(Source records)
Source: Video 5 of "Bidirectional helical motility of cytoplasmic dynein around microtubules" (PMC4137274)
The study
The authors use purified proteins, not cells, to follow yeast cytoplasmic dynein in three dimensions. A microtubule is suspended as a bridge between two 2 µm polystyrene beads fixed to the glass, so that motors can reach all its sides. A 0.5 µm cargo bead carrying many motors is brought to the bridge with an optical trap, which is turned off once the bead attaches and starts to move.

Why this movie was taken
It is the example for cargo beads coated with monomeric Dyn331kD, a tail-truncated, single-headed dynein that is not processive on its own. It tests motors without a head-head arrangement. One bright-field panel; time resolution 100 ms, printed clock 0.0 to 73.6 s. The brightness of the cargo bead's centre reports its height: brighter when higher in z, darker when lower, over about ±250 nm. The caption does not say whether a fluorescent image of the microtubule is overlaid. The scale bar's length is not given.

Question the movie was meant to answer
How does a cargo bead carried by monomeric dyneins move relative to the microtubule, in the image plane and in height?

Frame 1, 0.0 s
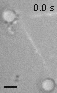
A single microtubule hangs between two 2 µm anchor beads, so dynein can reach its whole circumference, which a microtubule lying on glass would not allow. The line joining the beads is most likely this bridge. A second faint filament runs off to one side near the upper bead, probably another microtubule. A 25 nm filament has almost no contrast in ordinary bright field, so these lines are probably a fluorescence image laid over the recording, as a companion movie's caption states. They then mark the track but cannot report how it bends.

Dynein's AAA+ ring hydrolyses ATP, which swings its linker and changes how tightly the stalk tip grips tubulin, giving net stepping toward the minus end. Native dynein pairs two heads, so one can hold while the other steps. Dyn331kD has only one head and soon lets go when alone, but many on a 0.5 µm bead can share the work, some bound while others step. If the bead still circles the microtubule as it advances, sideways stepping does not require paired heads. Circling would appear as side-to-side displacement coupled to brightening and darkening of the bead's centre as it rises and falls.

The cargo bead is probably already on the bridge. A faint bright spot lies just past the middle, about 0.2 µm to the side facing away from the second filament, which would place the bead on that flank slightly above mid-height. The filament's polarity cannot be read from this frame, so the minus end is unknown until the bead moves.

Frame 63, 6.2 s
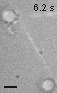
The monomeric dyneins carry their bead over the top of the microtubule and down the flank facing the second filament. The bead starts as a faint bright spot on the opposite flank, brightens as it moves over the track between about 1 and 2.5 s, then loses its bright centre at 3.2 to 4.0 s as it passes mid-height on the new flank. By 4.6 s it is dark, and so low, and it stays dark on that flank to 6.2 s. Contrast fades and returns at the same place on the track, so this is one bead throughout, not a second one arriving. The sideways shift is about 0.6 µm, near the full orbit width of a 0.5 µm bead held close to a microtubule.

The bead also advances about 0.5 µm toward the lower anchor, so that end may be the minus end. Bound single heads could let the bead circle by releasing and rebinding on neighbouring protofilaments, without paired heads. Thermal swinging could also contribute, so part of one turn doesn't yet show directed rotation.

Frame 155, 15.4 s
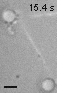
The monomeric dyneins carry their bead to the other side of the microtubule, probably passing beneath it, as it continues slowly toward the lower anchor. The bead stays dark and therefore low on its original flank, barely advancing between 9.2 and 12.4 s. By 14.0 s it is crossing the filament, and by 15.4 s it sits on the opposite flank with less contrast, as if rising. The shift across is about 0.5 µm, near the orbit width of a 0.5 µm bead held close to a microtubule, while the advance is only about 0.25 µm. An off-track bead keeps its position and darkness, so drift or refocusing doesn't explain this.

With the proposed start on top, this continues the same turn, strengthening the case for circling by single heads. The pause followed by a quick crossing may mean that bound motors held the bead until some released and others rebound around the lattice. A thermal swing during partial detachment remains possible.

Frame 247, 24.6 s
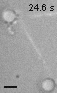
The monomeric dyneins carry their bead through a complete turn around the microtubule, in the same sense as the previous turn. The low-contrast bead at 15.4 s brightens as it climbs the far flank by 16.8 s, is over the track at about 18.8 s, and drops through mid-height on the flank facing the second filament at 19.6 to 20 s. It passes dark beneath the track at 21.4 to 23.2 s, and by 24.6 s has nearly lost contrast, probably rising again on the far flank. Repeated circling in one order makes the thermal swing I kept open an unlikely explanation.

This turn takes about 9 s, against roughly 15 s for the first, and advances the bead only about 0.3 µm toward the lower anchor. Protofilament supertwist has a pitch of about 6 to 9 µm in 14-protofilament microtubules (PMC4569553), so the motors must be changing protofilaments. Bound heads probably rebind with a slight sideways bias, so many single heads together generate torque without head-head coordination. The sense of circling matches the companion recording captioned right-handed and is opposite to those captioned left-handed, so this is probably a right-handed helix, provided the recordings are displayed in the same orientation.

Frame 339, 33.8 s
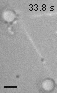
The monomeric dyneins take their bead through about three-quarters of another turn in the same sense, which confirms that the nearly invisible bead at 24.6 s was rising on the far flank. It is bright on top by 26.0 s and slides across to the flank facing the second filament while still bright, dimming slightly by 30.8 s. It then drops through mid-height between 31.2 and 31.6 s and is clearly dark by 32.4 s; by 33.8 s it is darker and almost directly beneath the track.

The bead also advances about 0.5 µm toward the lower anchor, roughly 50 nm/s, supporting that end as the minus end. The pace is uneven, with several seconds spent high and then a quick descent. Probably the set of bound heads keeps changing: the bead moves slowly while many hold it, then swings when some let go. Thermal motion may speed such a swing, but repeated same-sense turns need a sideways bias from the motors, here without paired heads.

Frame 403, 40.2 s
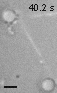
The monomeric dyneins swing their bead up the flank facing away from the second filament, continuing the turn in the same sense. The bead lingers low beneath the microtubule until about 37 s, rocking by about 0.15 µm toward the flank facing the second filament and back while it stays dark. It then shifts to the far flank by 38.0 s, almost loses contrast at 39.2 s as it rises through mid-height, and is bright, and so high, by 40.2 s. Although already high, it has not yet crossed back over the track.

The bead advances only about 0.2 µm toward the lower anchor while moving about 0.3 µm sideways, so forward and sideways motion are loosely coupled. This turn is slower than the last, already taking about 14 s since the previous bright phase on top. Probably a few tightly bound heads stalled the bead underneath until they released and others rebound around the lattice, because the ascent itself then takes only about 2 s.

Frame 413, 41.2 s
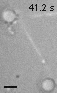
The monomeric dyneins bring their bead up from the far flank to over the microtubule, completing another turn in the same sense. The bead's centre stays bright as it shifts about 0.3 µm onto the track, while it advances less than 0.1 µm toward the lower anchor. More than half of the sideways shift falls between 40.4 and 40.8 s; the bead then slows near the top.

That burst, roughly 0.4 µm/s, far exceeds the average advance along the track, but the motors need not step that fast. A microtubule is only about 25 nm wide, so moving the attachment by one of its roughly 13 protofilaments, a few nanometres, could swing the bead centre more than 0.1 µm. Probably a few heads released and others bound one to three protofilaments over, with thermal motion helping the swing. This turn has taken about 15 s from one crossing of the top to the next, about twice the quickest, as expected if the number of bound heads varies.

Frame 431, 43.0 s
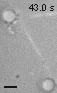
The monomeric dyneins carry their bead from the top of the microtubule down to its underside, starting another turn in the same sense. The bead stays bright, and so high, until 42.2 s while edging about 0.2 µm toward the flank facing the second filament. It nearly loses contrast at 42.4 to 42.6 s as it drops through mid-height on that flank, and by 42.8 to 43.0 s it is dark and almost beneath the track. There it overlaps the bright line marking the microtubule, which hides much of its contrast. The bead advances about 0.2 µm toward the lower anchor.

The bead spends only about a second on top, against several seconds last time, which suggests that the dwell isn't set by one fixed site on the lattice; more likely it depends on how many heads happen to be bound. A separate faint bright spot appears one to two micrometres away on the other side from 42.6 s. Since the bound bead is on the track in the same frames, this is another bead, moving freely.

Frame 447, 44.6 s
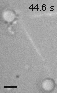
The monomeric dyneins keep their bead bound beneath the microtubule and edge it about 0.1 µm toward the lower anchor. The bead stays dark, and so low, in every frame from 43.0 to 44.6 s and within about 0.1 µm of the track, hard to see only because the bright line marking the microtubule lies over it. Its sideways position hardly changes, so the turn pauses underneath while slow advance continues at roughly 60 nm/s. Probably several heads hold the bead here, enough to resist a swing but still free to exchange and creep forward.

A second bead wanders 2 to 4 µm away, on the side facing away from the second filament, changing from dark to bright and jumping 1 µm or more within a few tenths of a second. Such jumps fit free diffusion of a 0.5 µm bead, with no steady direction. The contrast is instructive: the bound bead stays within about 0.1 µm sideways over the same time, which shows how firmly a team of single heads can tether it.

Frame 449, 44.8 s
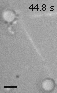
The monomeric dyneins still hold their bead low beneath the microtubule, and over these 0.2 s it does not visibly move. The dark bead remains on the track line, shifting by less than 0.05 µm, whereas a free 0.5 µm bead in water should move roughly 0.6 µm along each axis in that time. At about 50 nm/s the motors would advance it only 10 nm, too little to see, so stillness here says the tether holds, not that the motors have stopped.

The whole image is slightly dimmer at 44.8 s, so bead height has to be judged against its surroundings; on that basis the bead's height is unchanged. The separate, freely diffusing bead about 3 µm away fades into the background, probably by moving above or below the narrow range in which brightness reports height.

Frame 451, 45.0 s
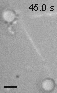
The monomeric dyneins keep their bead beneath the microtubule, unchanged in height and position over another 0.2 s. The dark bead is still on the track line, so the pause underneath that began near 43 s continues while at least some heads stay bound. With no measurable step, this interval cannot separate heads that are stalled from heads that are slowly exchanging.

A very faint pale patch several micrometres away, on the side facing away from the second filament, is probably the free bead near the edge of the visible height range. The filaments look the same as before once the brief whole-image dimming at 44.8 s is allowed for. As they are probably a superimposed still image, they say nothing about whether the bridge bends under its load.

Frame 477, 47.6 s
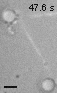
The monomeric dyneins still hold their bead beneath the microtubule and move it about 0.25 µm toward the lower anchor, faster than the usual 50 nm/s. The bead stays dark throughout, darkest near 47.0 s, so it remains low. After sitting almost directly below the track until 46.8 s, it swings about 0.2 µm toward the flank facing the second filament by 47.6 s and pales, as if rising slightly on that side. That is against the usual sense, since beneath the track the bead normally moves toward the far flank.

Probably few heads are bound here, so the bead rocks about its attachment while those heads carry it forward; a short backward swing then needs no reversal of the motors' sideways bias. A second, free bead passes 2 to 3 µm away, bright at 46.6 s and dark by 47.0 s, while the bound bead stays on the track. The two are therefore clearly separate, and the free one has no bearing on whether the cargo stays attached.

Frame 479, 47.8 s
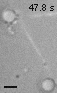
The monomeric dyneins keep hold of their bead as it swings back beneath the microtubule. Within 0.2 s it returns about 0.1 µm toward the track line from the flank facing the second filament, and its centre darkens against its surroundings, so it sits lower again. The short excursion at 47.6 s thus reverses at once, as expected if the bead is rocking thermally on a few attached heads. A motor-driven advance of about 10 nm in this time would be too small to see.

A bright spot appears about 3 µm from the track, on the side facing away from the second filament, where nothing stood out before. The bound bead is visible in the same frame, so this is the separate, free bead diffusing back into the visible height range. Its sudden appearance shows how quickly an untethered bead moves, while single heads confine the cargo to about a tenth of a micrometre.

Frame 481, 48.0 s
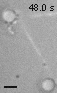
The monomeric dyneins keep their bead bound beneath the microtubule, now slightly lower and just to the far side of the track. Its centre darkens again and shifts about 0.1 µm toward the flank facing away from the second filament, with almost no advance. Beneath the track this is the usual direction of circling, but over 0.2 s it continues the rebound from 47.6 s and is probably mostly thermal swinging on the attached heads. A few single heads gripping a 25 nm filament would leave a 0.5 µm bead free to rock.

The bright spot about 3 µm away is gone, while the bound bead remains. This fits a separate, free bead diffusing out of focus, as unbound motors cannot restrain it. A dark spot farther out holds its position and stays dark, so it is probably stuck to the glass below the bridge, in keeping with dark meaning low.

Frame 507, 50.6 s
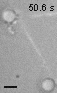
The monomeric dyneins carry their bead out from beneath the microtubule and start it up the flank facing away from the second filament. The bead stays dark to 49.6 s while drifting about 0.1 µm toward that flank, almost loses contrast at 49.8 to 50.2 s, and by 50.4 to 50.6 s shows a weak bright centre about 0.4 µm from the track. It has therefore just passed mid-height on the flank, the step that followed the low phase in earlier turns.

While still underneath, the bead advances about 0.15 µm toward the lower anchor, so forward stepping continues at or above the usual 50 nm/s before the climb. It has spent about 7 s below the track in all, and the rise through mid-height takes less than a second. Probably a few bound heads anchored the bead there until some let go and others gripped protofilaments further around. A free bead passes within about 1.5 µm of the track at 49.6 to 50.2 s, changing from dark to bright, while the bound bead is still visible, so the two are separate.

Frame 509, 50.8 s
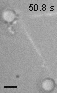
The monomeric dyneins keep hold of their bead and carry it up the flank facing away from the second filament. The weak bright centre already present at 50.6 s becomes stronger against its surroundings, and stays about 0.4 µm to that side of the track, so the bead is now clearly above mid-height. Dark, then almost without contrast, then bright on this same flank is the order seen at 38 to 40 s, so the climb repeats the earlier path.

The change is gradual, spread over the past half second, with no jump to mark a new attachment. It is still quick compared with the long dwell below. Probably a few anchoring heads let go and others gripped protofilaments further around, with thermal motion helping the swing. A bead staying within about 0.05 µm for 0.2 s is tethered, not passing freely.

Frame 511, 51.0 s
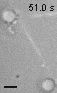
The monomeric dyneins still hold their bead and carry it higher up the flank facing away from the second filament. The bead's centre brightens clearly in 0.2 s while shifting only about 0.05 µm. A free 0.5 µm bead should diffuse roughly 0.6 µm along each axis in that time, so staying put beside the track again points to attachment.

Rising with almost no sideways shift is what an orbit predicts on the flank, where the path runs mainly vertically; sideways motion should dominate nearer the top. The bead has not yet crossed over the microtubule, so this turn is incomplete. Probably a few heads have rebound on protofilaments further around, and the bead is swinging up over its new attachment, with negligible forward advance.

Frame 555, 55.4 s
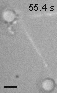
The monomeric dyneins carry their bead from the far flank over the top of the microtubule, completing another same-sense turn. The bead stays bright, and so high, while shifting about 0.4 µm sideways onto the track. Most of that shift falls between 51.6 and 53.2 s; afterwards the bead lingers near the top, slightly toward the flank facing the second filament. It advances only about 0.2 µm toward the lower anchor, close to the earlier 50 nm/s.

About 12 s separates this crossing of the top from the one near 41 s, within the range of the other turns. The bead was bound throughout: down the flank facing the second filament at 42.4 s, beneath the track for about 7 s, then up the far flank.

From 55.2 s the bright centre dims and narrows while still near the track, possibly starting its descent. Probably bound heads rebind with a sideways bias as it swings over, then more heads engage and slow it. Repeated turns again argue that the torque needs no head-head coordination.

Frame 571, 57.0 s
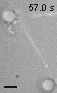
The monomeric dyneins let their bead dip from the top of the microtubule and then bring it back up, advancing it about 0.1 µm toward the lower anchor. The bead's centre fades and narrows almost to background by 56.0 s, then recovers from 56.2 s and is brighter at 56.8 to 57.0 s than at 55.4 s, so the descent that seemed to begin at 55.2 s reversed within about a second. Fading with narrowing is how the bead looks when it nears mid-height in the earlier turns.

The bright centre stays about 0.1 µm toward the flank facing the second filament throughout. A full drop to mid-height should displace the bead by roughly 0.25 µm, although near mid-height bright and dark halves appear side by side, so its true position is less certain. The dip is therefore either a partial step down that flank and back, or the bridge bending in height, which the drawn track, probably a still image, could not show. Rocking on a few bound heads is the simplest cause. Brightness alone doesn't establish rotation; it must be paired with sideways movement.

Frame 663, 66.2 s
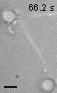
The monomeric dyneins carry their bead through one more full circuit and advance it about 0.5 µm toward the lower anchor, then let it swing back. The bead is bright near the top until about 59 s, loses its bright centre at 60.0 s on the flank facing the second filament, and is dark beneath the track at 60.4 to 61.0 s. By 61.4 s it is bright on the far flank, and by 63.2 s it is back over the track. This is the usual order, with the passage underneath lasting only about a second, against about 7 s in the previous turn.

The next move differs. From 64.4 s the bead fades from just past the top to almost no contrast by 65.4 s, then reappears on the far flank and is bright there by 66.0 s. It never turns dark, so a passage underneath isn't seen, and a swing back against the usual sense is more likely, though a very fast circuit isn't excluded. The bead sits about 0.4 µm from the track on that flank. Probably few heads are bound, so the bead can both whip around and rock back while forward speed stays near 50 nm/s.

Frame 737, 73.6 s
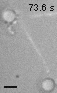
The monomeric dyneins still hold their bead and advance it about 0.3 µm toward the lower anchor, roughly 40 nm/s, but sideways it swings rather than completing a turn. The bead stays bright on the far flank until about 67.4 s with almost no advance. At 68 to 70 s its bright centre dims but also spreads as it moves inward, which suggests the bead is rising beyond the height where it looks brightest, not sinking. It is bright just past the track at 70.8 to 71.2 s, having crossed the top in the usual sense while advancing more quickly. By 73.6 s it has dimmed, this time without spreading, and slipped about 0.25 µm back toward the far flank, against the usual sense and probably slightly lower.

No dark, low phase appears, so no turn is completed here. Rocking on a few bound heads is likely; a bridge that slopes near the anchor might add to the height change. As the recording ends, the bead is about 1 µm short of the anchor. The earlier same-sense turns still show that single-headed dyneins, acting together, can generate torque without head-head coordination, though unevenly and with apparent reversals.

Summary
Single-headed Dyn331kD dyneins, none processive alone, probably work as a team: while some hold the suspended microtubule, others release, use ATP and rebind. Their bead is already attached at 0.0 s, as a faint bright spot on the flank facing away from the second filament, and it stays attached to the end. It advances about 3.5 µm toward the lower anchor in 73.6 s, roughly 50 nm/s, so that end is probably the minus end. As it goes it circles: over the top, down the flank facing the second filament, beneath, and up the far flank. It crosses the top near 2.4, 19, 26, 41, 53 and 63 s, giving five same-sense turns of about 7 to 16 s. From 43 to 50 s it is dark beneath the track, where the bright line marking the microtubule hides it; a spot wandering micrometres away is a separate, free bead. After about 64 s the bead advances but rocks between the top and the far flank. Sideways rebinding by bound heads probably supplies the torque.

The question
Monomeric dyneins move the bead along a helix: it advances persistently while its sideways position and height change together in a fixed order for five turns. Each turn advances it about 0.4 to 0.7 µm. The bead is high when it crosses toward the flank facing the second filament and low when it crosses back, which simple side-to-side rocking would not give. So paired heads are not required for sideways motion or for a consistent sense of rotation. That sense matches the companion recording captioned right-handed and is opposite to those of kinesin-1 and GST-Dyn331kD captioned left-handed, so this run is probably right-handed, if the recordings are displayed alike. Two limits remain. Near mid-height the bead shows bright and dark halves side by side, so its position is uncertain there by 0.1 to 0.2 µm, and one bead cannot establish typical behaviour.

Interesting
First, rotation is jerky: the bead lingers beneath the track for about 6 to 7 s (32 to 38 s, 43 to 50 s), yet passes under in about 1 s at 60 to 61 s. A changing number of bound heads could explain this. Beads driven by monomeric kinesin-6 also circle with more fluctuation than those driven by the dimer (PMC7876049). I am sure of the pauses, less of the cause. Varying motor density and ATP, with faster three-dimensional tracking, would test it.

Second, circling gives way to rocking after about 64 s while forward speed stays near 40 to 50 nm/s, and the bead also creeps forward while it pauses underneath. Torque and forward motion may therefore be separable, or the bridge near the anchor may hinder rotation. In other work, dynein-driven beads facing a wall rotated around the microtubule without advancing (PMC6783262). Confidence is moderate. Longer bridges, and runs started at different distances from the anchor, would distinguish these.

Third, the pitch is far shorter than the 6 to 9 µm supertwist of 14-protofilament microtubules (PMC4569553), so motors probably change protofilaments. In that study, microtubules gliding on mammalian dynein also turned with short, variable pitches, mostly 0.5 to 3 µm. I am fairly confident of this. Microtubules with known protofilament numbers would test how far the lattice guides the path.

▶ [Task item]
Above are the records; please give again, exactly and in full, only the lines that run from the line with "Frame 571, 57.0 s" through the line with "The monomeric dyneins carry their bead through one", with no pictures.

▶ [Answer section]
Frame 571, 57.0 s
The monomeric dyneins let their bead dip from the top of the microtubule and then bring it back up, advancing it about 0.1 µm toward the lower anchor. The bead's centre fades and narrows almost to background by 56.0 s, then recovers from 56.2 s and is brighter at 56.8 to 57.0 s than at 55.4 s, so the descent that seemed to begin at 55.2 s reversed within about a second. Fading with narrowing is how the bead looks when it nears mid-height in the earlier turns.

The bright centre stays about 0.1 µm toward the flank facing the second filament throughout. A full drop to mid-height should displace the bead by roughly 0.25 µm, although near mid-height bright and dark halves appear side by side, so its true position is less certain. The dip is therefore either a partial step down that flank and back, or the bridge bending in height, which the drawn track, probably a still image, could not show. Rocking on a few bound heads is the simplest cause. Brightness alone doesn't establish rotation; it must be paired with sideways movement.

Frame 663, 66.2 s
The monomeric dyneins carry their bead through one more full circuit and advance it about 0.5 µm toward the lower anchor, then let it swing back. The bead is bright near the top until about 59 s, loses its bright centre at 60.0 s on the flank facing the second filament, and is dark beneath the track at 60.4 to 61.0 s. By 61.4 s it is bright on the far flank, and by 63.2 s it is back over the track. This is the usual order, with the passage underneath lasting only about a second, against about 7 s in the previous turn.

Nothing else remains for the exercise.